Chipmaker Micron (MU) rallied for a second-straight day on Wednesday after hitting a year-to-date low on Monday:
Source: Power E*TRADE
But MU has underperformed its sector over the past three months—it’s down roughly 20% since April 12 while the PHLX Semiconductor Index (SOXX) has broken even over that period. In this type of situation, would options be a viable choice for traders expecting a stock to rebound?
First, while determining an option’s real-time “fair value” in a constantly moving market is a challenge, knowing whether implied volatility (IV) is relatively high or low is one way some traders get a handle on whether an option may be relatively overpriced or underpriced. Translation: Options buyers try to avoid high-IV options in favor of low-IV ones (options sellers try to do the opposite).

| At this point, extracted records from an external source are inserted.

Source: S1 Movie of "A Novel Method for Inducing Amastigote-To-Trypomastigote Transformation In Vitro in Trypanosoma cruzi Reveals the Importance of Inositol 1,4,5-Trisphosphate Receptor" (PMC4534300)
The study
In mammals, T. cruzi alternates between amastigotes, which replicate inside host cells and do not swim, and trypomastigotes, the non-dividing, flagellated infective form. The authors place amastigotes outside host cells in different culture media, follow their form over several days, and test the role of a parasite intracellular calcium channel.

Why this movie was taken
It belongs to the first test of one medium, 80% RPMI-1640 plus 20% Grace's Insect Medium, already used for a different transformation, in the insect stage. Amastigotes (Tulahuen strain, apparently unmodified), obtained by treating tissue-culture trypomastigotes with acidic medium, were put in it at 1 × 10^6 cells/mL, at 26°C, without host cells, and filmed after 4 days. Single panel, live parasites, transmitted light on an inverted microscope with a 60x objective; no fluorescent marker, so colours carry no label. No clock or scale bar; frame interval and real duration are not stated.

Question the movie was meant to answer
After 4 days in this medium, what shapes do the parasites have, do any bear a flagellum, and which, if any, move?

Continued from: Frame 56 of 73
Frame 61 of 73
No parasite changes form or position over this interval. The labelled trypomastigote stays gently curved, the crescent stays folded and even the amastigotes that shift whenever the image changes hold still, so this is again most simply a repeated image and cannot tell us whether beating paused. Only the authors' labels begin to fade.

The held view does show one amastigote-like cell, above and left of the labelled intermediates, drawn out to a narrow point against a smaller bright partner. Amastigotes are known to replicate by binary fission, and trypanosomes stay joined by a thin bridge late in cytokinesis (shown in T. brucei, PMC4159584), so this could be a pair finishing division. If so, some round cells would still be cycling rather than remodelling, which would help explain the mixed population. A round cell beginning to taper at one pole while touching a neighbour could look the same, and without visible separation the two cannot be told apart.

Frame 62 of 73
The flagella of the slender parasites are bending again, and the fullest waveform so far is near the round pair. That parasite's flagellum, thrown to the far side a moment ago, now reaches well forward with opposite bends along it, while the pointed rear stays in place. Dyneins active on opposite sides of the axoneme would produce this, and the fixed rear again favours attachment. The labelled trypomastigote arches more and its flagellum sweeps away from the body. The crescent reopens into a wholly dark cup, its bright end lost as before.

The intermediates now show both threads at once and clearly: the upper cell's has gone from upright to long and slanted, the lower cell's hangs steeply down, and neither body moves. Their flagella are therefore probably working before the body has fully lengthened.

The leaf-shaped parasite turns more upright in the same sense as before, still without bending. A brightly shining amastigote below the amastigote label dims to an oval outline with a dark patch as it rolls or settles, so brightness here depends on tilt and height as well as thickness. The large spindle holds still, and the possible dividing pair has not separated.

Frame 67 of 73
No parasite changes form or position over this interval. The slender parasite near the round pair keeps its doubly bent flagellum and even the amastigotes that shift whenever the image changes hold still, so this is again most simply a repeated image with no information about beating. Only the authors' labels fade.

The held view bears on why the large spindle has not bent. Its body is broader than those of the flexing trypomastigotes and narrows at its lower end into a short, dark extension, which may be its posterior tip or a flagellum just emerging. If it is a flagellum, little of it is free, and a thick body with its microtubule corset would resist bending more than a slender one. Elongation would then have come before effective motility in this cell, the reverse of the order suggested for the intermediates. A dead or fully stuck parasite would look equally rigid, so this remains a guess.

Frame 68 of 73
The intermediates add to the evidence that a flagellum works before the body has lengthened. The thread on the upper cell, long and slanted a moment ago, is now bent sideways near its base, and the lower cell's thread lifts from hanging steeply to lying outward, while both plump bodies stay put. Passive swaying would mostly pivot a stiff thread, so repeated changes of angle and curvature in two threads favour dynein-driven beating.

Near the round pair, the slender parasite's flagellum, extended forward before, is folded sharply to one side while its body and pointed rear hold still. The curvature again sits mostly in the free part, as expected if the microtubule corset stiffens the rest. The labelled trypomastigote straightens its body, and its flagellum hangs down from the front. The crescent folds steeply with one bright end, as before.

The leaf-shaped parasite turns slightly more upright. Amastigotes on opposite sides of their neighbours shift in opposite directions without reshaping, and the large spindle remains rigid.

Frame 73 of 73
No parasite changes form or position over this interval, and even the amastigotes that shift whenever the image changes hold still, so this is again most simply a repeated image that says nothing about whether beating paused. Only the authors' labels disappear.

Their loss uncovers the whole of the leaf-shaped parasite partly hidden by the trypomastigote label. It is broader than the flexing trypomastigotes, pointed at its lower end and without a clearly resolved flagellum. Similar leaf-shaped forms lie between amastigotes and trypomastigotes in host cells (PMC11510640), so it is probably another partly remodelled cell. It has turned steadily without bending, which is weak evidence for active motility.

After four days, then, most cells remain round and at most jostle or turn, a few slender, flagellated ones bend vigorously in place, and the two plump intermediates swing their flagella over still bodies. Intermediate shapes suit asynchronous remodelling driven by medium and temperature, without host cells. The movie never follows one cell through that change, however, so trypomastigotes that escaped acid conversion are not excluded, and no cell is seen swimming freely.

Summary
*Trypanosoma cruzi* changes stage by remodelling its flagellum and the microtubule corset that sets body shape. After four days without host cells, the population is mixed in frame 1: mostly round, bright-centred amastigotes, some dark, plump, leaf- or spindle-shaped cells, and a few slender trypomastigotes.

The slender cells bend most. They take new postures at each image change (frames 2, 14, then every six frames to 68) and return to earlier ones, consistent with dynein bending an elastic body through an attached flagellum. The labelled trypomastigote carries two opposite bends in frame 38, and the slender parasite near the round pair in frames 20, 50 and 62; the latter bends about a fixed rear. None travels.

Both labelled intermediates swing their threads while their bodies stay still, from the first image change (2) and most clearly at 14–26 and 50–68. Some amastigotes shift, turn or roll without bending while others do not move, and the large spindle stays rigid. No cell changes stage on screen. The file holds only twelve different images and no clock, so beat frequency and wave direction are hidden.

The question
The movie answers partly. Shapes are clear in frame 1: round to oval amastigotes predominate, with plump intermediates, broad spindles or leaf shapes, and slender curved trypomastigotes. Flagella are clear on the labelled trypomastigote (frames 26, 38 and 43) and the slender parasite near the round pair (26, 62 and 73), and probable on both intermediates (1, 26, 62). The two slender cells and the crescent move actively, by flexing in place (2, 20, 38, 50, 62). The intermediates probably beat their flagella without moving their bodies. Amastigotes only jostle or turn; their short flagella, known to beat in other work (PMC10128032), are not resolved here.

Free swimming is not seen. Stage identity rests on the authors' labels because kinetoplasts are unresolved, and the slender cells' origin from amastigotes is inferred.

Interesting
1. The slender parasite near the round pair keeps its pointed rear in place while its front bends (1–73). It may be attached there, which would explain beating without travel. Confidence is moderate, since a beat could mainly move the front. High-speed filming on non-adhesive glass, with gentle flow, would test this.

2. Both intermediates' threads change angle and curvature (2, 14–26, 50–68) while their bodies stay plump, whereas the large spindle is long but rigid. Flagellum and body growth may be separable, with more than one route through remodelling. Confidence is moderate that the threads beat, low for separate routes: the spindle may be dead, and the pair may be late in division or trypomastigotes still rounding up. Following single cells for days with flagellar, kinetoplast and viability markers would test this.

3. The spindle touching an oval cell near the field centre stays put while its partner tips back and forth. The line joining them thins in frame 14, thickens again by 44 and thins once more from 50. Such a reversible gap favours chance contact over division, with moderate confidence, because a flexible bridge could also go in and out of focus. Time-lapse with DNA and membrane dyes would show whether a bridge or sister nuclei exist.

And because big price moves—especially sharp sell-offs—can pump up IV, call options may not be as cheap as you think after a stock has made a big down move. For example, yesterday Healthcare Services Group (HSCG) fell more than 12% intraday, and IV for its August and September options was well above average. By contrast, although MU recently entered correction territory, its recent price action hasn’t been exceptionally volatile, and yesterday its IV was running a little below average:
Source: Power E*TRADE
Micron also showed up on a scan yesterday morning for tickers with 30-day IV below their 30-day historical volatility, another indication that IV was leaning toward the lower side rather than the higher side.
Regarding the second issue—time decay—options buyers always need to ask themselves whether the move they need to see in the underlying instrument will be big enough and occur soon enough to offset the constant loss of value that every option experiences. (As an aside, one reason some traders use vertical options spreads is that although the position’s long option is hurt by time decay, the short option benefits from it.)
And because this loss accelerates toward the end of an option’s life (i.e., the final two or three weeks), traders considering buying options within this time window always need to be confident the underlying stock will move enough in their favor to make the trade worthwhile. If not, a more-distant expiration is a better choice. For example, August monthly options expire on August 20, which means the accelerated time decay window for these contracts is quickly approaching.
Ultimately, traders need to remember that just because a stock has fallen to what they may think is an attractive level, its call options aren’t automatically “good deals.” Volatility and time will have a lot to say about that.
Market Mover Update: No post-rebound slump for Allegiant Travel (ALGT)—the stock jumped more than 2% yesterday after Tuesday’s 8% rally (see “Calls take flight”).